## [WHAT TO PRODUCE]
Look for the word "Supplementary" in the entries below, then copy every line that has it.

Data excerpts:

+++

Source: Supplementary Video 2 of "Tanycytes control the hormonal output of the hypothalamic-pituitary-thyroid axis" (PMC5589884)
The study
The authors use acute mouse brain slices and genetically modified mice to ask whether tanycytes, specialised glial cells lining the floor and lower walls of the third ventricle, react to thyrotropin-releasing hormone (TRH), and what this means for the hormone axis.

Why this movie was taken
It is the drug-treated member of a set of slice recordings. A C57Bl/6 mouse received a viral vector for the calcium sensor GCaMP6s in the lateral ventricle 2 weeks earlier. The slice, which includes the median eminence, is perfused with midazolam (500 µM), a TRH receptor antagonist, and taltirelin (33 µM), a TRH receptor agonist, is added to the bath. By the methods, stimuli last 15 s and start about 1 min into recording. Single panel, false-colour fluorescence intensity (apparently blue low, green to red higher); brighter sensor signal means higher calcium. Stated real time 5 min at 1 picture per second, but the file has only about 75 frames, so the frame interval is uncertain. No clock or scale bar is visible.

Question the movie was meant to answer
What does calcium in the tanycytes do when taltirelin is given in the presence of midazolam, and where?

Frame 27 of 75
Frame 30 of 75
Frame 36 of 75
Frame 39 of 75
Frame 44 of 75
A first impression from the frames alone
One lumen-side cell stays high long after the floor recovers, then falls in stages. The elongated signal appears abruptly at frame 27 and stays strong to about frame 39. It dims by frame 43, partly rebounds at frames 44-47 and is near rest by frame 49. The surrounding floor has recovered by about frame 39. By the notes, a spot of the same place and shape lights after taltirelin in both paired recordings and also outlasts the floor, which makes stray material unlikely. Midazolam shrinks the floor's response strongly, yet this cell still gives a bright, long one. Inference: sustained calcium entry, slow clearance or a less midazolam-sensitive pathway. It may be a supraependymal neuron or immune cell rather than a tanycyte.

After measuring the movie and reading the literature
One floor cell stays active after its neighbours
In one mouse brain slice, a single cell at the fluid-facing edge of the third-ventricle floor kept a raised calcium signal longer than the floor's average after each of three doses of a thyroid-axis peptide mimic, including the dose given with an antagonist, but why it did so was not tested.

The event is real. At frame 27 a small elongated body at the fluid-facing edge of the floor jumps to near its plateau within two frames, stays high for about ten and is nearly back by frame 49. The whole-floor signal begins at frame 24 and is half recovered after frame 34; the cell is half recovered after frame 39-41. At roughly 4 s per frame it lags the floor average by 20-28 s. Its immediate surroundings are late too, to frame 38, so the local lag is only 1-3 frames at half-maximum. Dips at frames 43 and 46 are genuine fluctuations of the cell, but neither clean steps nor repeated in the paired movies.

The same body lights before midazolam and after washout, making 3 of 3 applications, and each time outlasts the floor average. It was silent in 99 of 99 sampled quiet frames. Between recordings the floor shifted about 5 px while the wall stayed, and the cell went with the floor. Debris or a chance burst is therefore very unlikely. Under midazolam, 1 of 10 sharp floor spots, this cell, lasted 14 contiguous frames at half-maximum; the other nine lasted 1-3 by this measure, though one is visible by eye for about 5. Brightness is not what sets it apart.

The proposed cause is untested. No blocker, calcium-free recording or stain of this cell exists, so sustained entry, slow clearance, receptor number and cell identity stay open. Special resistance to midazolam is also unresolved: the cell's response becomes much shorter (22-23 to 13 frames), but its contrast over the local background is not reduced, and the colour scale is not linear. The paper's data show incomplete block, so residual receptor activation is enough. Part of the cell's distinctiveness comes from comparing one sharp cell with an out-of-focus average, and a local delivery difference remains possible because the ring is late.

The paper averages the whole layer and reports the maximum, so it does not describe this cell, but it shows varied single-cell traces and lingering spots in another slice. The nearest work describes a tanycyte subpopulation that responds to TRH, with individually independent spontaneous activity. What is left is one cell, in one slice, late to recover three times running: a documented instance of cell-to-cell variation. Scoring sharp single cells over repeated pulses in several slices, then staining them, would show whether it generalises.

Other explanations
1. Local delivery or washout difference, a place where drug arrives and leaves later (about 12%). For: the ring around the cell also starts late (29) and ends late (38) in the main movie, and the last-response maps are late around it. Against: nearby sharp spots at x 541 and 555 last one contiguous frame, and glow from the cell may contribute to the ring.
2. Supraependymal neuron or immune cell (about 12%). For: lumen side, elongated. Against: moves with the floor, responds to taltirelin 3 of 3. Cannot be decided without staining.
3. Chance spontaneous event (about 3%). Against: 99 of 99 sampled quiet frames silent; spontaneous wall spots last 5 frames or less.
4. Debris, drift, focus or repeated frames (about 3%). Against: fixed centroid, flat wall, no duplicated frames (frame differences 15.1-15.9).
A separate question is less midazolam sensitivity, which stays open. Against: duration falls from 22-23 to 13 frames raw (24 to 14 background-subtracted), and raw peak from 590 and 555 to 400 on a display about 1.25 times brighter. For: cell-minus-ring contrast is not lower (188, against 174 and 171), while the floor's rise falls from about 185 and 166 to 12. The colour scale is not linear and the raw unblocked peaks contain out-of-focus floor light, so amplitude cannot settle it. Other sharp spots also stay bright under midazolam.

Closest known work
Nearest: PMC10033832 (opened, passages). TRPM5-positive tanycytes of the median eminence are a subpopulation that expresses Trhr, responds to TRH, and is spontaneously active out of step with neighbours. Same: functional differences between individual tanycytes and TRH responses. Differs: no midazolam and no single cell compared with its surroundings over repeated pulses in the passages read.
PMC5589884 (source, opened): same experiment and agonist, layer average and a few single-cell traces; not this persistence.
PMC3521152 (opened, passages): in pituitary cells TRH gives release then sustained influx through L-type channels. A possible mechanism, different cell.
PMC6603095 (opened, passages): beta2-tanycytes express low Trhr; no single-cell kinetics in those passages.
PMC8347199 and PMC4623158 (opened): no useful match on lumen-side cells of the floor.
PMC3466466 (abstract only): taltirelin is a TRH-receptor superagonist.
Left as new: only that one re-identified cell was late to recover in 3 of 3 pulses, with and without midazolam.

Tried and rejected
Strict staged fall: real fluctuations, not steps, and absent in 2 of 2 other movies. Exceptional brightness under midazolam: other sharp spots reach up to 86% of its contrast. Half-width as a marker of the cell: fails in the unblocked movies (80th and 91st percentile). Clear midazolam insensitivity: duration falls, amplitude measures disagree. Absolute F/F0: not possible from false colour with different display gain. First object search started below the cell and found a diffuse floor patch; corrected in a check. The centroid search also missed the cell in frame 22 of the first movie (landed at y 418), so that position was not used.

+++

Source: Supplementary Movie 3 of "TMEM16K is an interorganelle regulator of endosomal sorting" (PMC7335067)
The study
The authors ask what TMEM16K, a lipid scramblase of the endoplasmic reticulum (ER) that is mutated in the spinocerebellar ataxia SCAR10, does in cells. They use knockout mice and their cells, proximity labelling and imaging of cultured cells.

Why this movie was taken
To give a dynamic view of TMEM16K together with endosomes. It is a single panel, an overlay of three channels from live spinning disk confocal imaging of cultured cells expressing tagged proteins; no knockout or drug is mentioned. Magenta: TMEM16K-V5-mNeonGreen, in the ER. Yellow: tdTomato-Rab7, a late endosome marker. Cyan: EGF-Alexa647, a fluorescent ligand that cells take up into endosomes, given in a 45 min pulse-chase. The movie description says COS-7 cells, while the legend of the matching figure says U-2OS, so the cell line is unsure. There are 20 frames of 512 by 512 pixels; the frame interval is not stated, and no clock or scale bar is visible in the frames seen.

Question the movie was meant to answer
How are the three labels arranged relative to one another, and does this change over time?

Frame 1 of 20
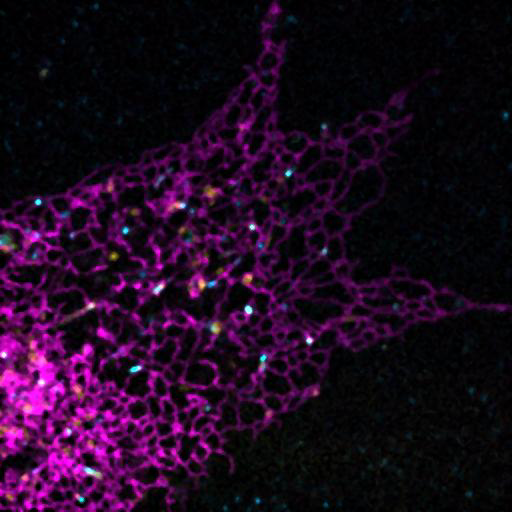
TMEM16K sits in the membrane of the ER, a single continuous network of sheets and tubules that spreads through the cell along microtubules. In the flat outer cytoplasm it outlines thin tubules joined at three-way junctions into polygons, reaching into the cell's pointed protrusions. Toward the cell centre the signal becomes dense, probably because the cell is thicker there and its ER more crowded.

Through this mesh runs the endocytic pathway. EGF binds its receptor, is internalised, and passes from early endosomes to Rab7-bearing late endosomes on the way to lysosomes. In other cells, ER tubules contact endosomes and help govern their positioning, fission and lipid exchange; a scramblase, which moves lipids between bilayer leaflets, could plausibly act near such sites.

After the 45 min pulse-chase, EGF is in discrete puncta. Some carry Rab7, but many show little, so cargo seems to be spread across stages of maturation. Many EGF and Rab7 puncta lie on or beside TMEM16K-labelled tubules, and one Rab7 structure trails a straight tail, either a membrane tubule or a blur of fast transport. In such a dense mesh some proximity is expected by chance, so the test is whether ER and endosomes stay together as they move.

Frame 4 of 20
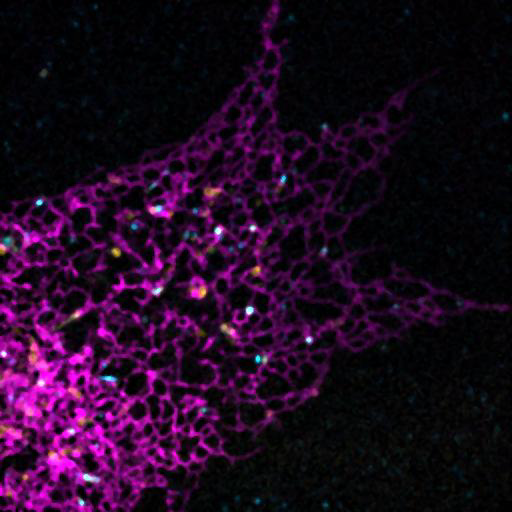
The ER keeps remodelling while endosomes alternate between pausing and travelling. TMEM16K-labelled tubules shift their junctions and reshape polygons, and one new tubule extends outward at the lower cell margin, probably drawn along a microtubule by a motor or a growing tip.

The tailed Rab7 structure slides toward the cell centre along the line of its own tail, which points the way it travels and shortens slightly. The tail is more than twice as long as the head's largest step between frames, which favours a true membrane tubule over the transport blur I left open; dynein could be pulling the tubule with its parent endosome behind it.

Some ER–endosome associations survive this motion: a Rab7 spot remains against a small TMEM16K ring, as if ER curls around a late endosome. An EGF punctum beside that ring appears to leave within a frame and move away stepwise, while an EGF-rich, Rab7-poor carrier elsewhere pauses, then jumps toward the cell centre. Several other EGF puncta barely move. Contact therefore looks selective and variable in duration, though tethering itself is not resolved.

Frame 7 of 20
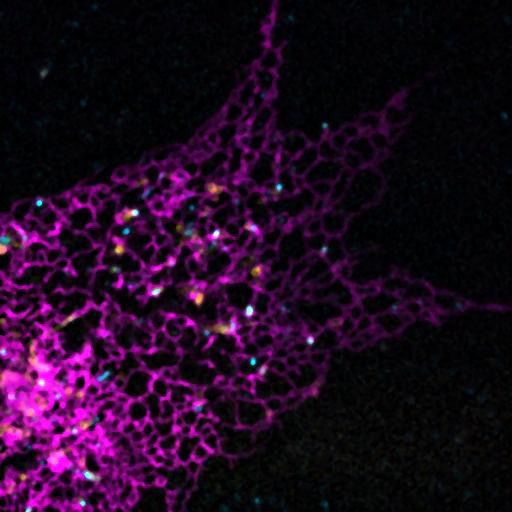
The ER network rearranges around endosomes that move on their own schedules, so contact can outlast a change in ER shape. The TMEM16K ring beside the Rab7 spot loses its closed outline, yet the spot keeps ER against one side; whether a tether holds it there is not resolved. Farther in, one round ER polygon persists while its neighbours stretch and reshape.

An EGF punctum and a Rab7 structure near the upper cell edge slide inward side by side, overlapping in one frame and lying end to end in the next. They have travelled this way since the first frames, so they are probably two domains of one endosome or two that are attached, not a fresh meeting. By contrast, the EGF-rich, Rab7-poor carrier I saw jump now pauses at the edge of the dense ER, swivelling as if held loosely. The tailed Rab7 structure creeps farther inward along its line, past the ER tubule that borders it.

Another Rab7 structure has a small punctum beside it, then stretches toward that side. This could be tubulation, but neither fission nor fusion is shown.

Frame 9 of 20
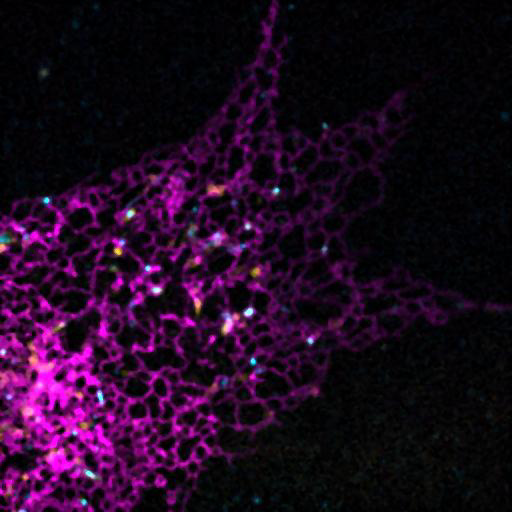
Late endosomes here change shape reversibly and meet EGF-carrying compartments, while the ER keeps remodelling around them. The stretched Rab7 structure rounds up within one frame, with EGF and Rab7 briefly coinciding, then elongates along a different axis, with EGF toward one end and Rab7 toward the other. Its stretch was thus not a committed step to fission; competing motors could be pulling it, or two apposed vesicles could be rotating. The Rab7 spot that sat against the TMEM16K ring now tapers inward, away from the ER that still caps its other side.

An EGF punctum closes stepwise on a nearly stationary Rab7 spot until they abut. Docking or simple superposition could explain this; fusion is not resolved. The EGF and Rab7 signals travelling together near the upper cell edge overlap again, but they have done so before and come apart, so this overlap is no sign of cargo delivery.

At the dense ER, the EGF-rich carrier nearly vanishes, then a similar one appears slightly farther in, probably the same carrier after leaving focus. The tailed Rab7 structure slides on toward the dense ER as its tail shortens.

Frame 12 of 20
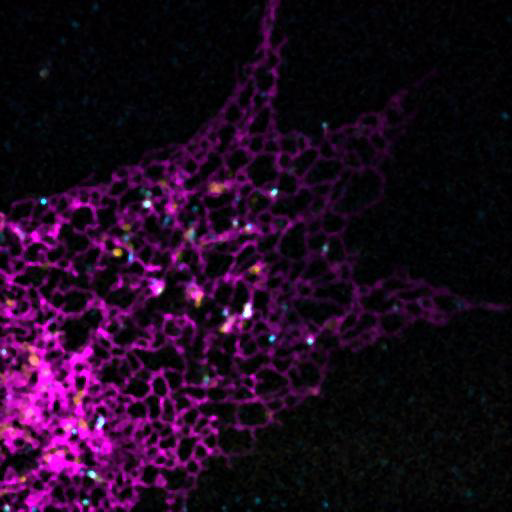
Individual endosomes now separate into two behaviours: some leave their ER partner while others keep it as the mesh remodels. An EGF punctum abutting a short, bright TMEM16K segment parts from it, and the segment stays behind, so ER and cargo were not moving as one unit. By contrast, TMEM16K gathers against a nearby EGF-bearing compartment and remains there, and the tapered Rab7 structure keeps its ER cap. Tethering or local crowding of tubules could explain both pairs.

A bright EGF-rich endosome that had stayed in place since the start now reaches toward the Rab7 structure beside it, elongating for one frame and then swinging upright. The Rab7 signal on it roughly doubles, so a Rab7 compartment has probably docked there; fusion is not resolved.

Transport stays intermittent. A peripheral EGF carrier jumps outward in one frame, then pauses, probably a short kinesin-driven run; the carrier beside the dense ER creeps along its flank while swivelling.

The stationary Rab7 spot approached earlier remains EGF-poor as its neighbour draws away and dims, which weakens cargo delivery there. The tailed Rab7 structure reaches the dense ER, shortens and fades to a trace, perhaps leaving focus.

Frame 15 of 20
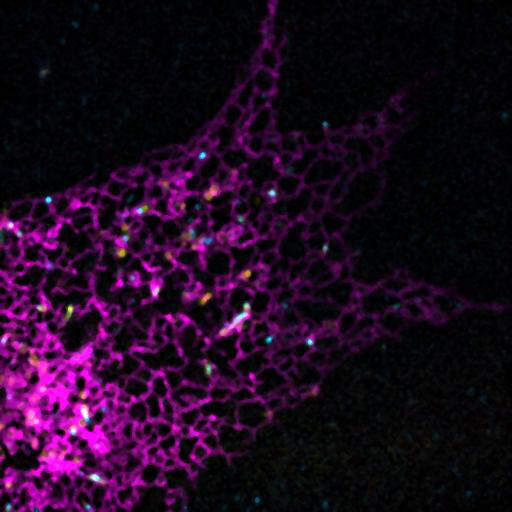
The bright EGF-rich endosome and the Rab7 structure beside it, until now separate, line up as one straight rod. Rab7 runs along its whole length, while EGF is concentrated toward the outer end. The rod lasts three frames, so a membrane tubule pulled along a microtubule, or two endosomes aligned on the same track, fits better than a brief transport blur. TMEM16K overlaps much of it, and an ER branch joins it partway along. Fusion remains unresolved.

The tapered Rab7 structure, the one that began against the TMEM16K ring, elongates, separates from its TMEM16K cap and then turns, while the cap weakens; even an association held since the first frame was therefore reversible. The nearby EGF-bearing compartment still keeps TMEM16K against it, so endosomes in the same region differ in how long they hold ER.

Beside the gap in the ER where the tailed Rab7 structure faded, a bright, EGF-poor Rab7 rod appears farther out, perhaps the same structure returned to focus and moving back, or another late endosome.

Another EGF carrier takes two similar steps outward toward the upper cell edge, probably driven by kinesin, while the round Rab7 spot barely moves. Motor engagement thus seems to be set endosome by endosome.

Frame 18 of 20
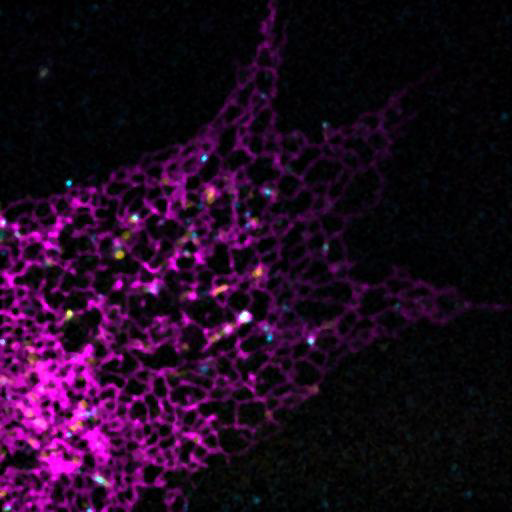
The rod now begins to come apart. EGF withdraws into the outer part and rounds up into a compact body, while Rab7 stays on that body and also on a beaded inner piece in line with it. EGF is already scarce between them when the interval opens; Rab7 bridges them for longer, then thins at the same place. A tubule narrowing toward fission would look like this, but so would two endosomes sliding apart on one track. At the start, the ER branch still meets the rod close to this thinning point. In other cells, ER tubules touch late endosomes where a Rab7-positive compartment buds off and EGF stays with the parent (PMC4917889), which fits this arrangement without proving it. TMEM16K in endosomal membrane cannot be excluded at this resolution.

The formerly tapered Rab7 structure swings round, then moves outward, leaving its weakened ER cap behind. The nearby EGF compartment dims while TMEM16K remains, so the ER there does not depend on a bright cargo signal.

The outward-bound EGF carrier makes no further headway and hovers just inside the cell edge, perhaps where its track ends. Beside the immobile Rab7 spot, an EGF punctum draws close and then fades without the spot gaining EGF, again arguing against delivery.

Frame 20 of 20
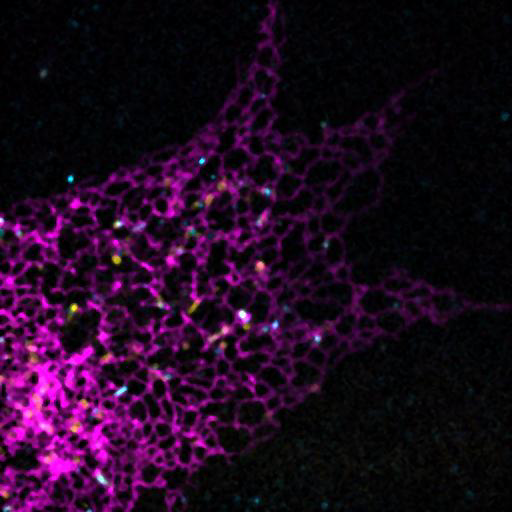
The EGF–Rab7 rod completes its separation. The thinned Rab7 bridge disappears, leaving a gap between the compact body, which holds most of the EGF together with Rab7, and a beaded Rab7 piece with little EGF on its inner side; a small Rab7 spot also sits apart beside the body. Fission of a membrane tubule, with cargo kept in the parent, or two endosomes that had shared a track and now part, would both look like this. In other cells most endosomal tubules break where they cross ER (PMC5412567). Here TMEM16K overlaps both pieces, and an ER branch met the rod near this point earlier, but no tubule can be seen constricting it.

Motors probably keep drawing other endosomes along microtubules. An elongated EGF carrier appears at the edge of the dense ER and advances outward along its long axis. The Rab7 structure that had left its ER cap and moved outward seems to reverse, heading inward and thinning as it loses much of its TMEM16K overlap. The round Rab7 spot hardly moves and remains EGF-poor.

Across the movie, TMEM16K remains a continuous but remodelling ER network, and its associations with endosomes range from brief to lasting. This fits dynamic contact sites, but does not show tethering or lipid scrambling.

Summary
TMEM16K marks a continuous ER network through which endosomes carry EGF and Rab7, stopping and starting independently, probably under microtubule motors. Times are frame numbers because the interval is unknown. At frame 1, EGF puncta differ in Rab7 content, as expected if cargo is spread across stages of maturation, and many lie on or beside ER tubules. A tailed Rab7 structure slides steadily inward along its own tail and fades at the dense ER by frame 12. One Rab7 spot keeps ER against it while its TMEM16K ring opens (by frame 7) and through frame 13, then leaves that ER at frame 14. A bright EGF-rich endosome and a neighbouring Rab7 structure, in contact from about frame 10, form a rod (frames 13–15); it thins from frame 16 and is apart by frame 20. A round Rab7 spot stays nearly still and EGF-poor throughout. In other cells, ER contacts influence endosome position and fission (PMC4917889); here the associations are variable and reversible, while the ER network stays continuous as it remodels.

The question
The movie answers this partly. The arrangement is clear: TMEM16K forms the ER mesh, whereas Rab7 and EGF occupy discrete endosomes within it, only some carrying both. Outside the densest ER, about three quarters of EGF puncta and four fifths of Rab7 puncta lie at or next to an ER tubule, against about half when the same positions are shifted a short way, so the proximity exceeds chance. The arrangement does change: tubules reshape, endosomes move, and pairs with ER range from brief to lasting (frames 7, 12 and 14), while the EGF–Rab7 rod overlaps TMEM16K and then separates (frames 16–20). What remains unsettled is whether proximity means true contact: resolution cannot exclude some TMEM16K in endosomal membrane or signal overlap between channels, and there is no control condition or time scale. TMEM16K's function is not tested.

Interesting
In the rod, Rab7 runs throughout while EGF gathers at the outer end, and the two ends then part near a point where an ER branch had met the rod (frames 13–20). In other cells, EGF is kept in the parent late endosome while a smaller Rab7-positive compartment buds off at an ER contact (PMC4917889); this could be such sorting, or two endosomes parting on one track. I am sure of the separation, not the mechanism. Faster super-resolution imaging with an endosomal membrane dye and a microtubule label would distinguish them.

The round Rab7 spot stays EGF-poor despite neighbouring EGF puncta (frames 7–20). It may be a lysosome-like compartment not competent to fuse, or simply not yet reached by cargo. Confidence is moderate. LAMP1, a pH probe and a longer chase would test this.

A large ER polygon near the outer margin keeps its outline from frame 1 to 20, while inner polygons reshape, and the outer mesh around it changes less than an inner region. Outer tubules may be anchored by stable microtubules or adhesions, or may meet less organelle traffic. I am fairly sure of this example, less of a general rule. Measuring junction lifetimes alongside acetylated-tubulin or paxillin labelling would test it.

+++

## [TASK ANSWER]
Source: Supplementary Video 2 of "Tanycytes control the hormonal output of the hypothalamic-pituitary-thyroid axis" (PMC5589884)
Source: Supplementary Movie 3 of "TMEM16K is an interorganelle regulator of endosomal sorting" (PMC7335067)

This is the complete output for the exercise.